- What is expected:
Scan the material below and count each line with the string "movie". Reply with the count alone.

- Records for processing:
((
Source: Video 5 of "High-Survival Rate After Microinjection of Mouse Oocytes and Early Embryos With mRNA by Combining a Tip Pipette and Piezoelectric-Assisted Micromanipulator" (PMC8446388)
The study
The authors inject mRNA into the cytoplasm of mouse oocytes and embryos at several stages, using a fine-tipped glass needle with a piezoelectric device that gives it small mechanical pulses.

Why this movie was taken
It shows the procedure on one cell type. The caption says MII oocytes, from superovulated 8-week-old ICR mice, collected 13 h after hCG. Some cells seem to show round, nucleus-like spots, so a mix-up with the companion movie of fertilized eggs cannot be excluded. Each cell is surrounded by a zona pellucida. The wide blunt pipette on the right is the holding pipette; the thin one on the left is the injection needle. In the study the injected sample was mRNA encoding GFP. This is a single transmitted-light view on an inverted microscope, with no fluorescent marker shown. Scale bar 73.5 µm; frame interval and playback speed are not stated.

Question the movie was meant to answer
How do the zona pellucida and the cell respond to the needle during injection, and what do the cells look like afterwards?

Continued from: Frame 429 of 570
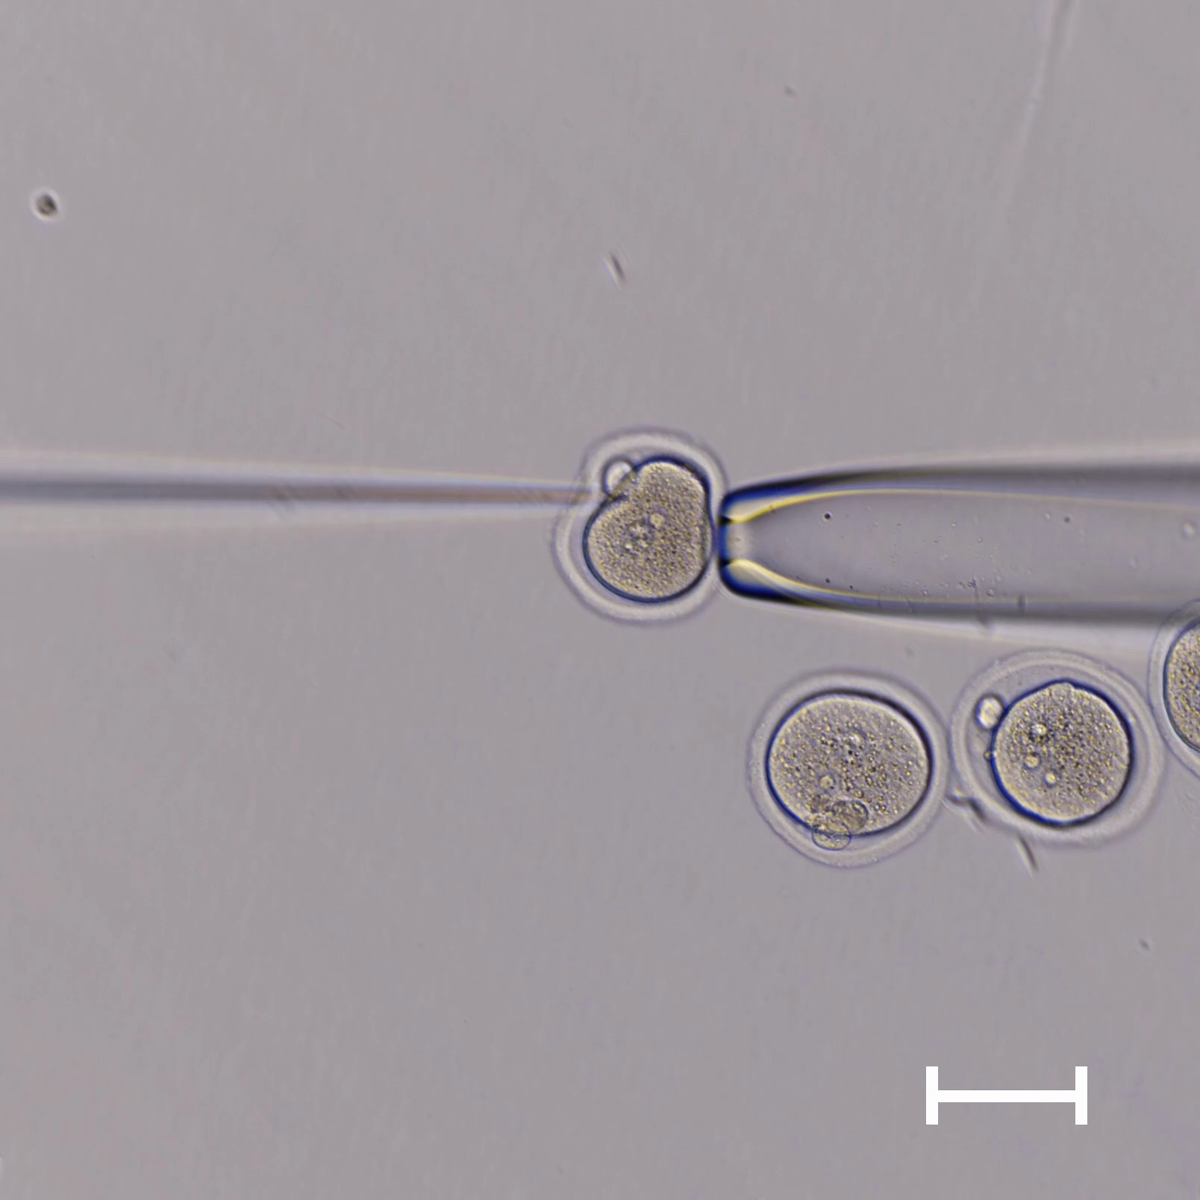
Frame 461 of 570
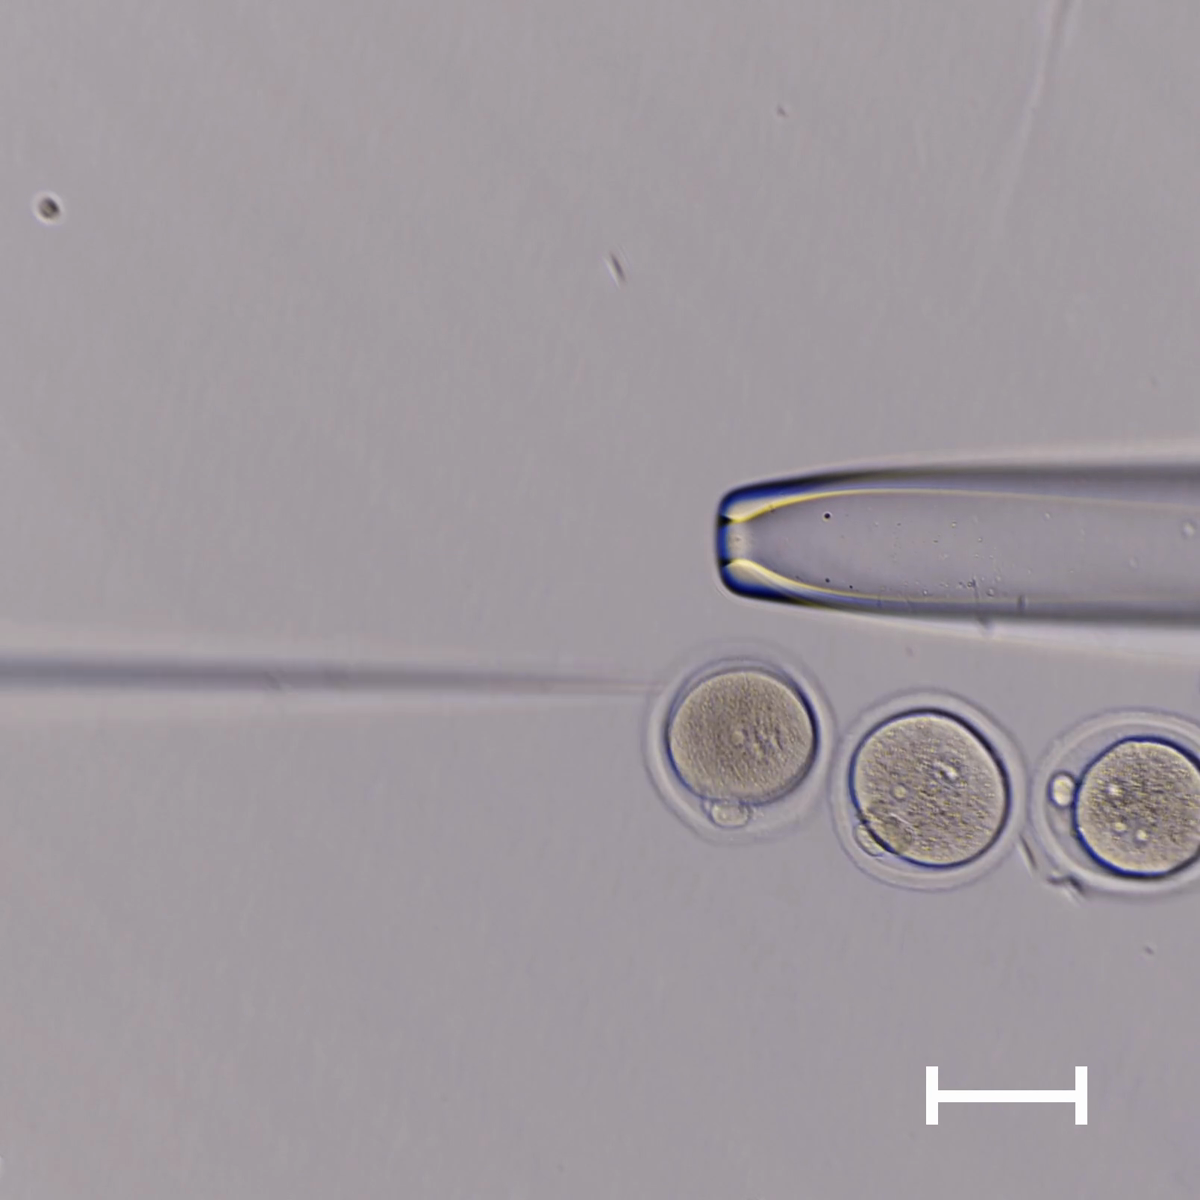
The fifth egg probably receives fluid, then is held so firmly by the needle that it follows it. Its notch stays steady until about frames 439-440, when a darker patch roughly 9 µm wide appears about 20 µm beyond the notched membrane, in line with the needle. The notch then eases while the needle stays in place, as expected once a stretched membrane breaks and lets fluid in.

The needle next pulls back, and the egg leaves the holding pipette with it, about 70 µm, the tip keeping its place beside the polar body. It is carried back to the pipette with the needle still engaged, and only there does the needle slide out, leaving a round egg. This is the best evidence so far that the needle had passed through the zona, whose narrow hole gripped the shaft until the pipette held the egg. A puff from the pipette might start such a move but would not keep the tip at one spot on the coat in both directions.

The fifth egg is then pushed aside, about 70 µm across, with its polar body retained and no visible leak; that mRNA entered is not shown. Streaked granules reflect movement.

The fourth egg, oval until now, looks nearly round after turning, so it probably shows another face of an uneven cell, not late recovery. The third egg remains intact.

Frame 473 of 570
))
- Solution:
3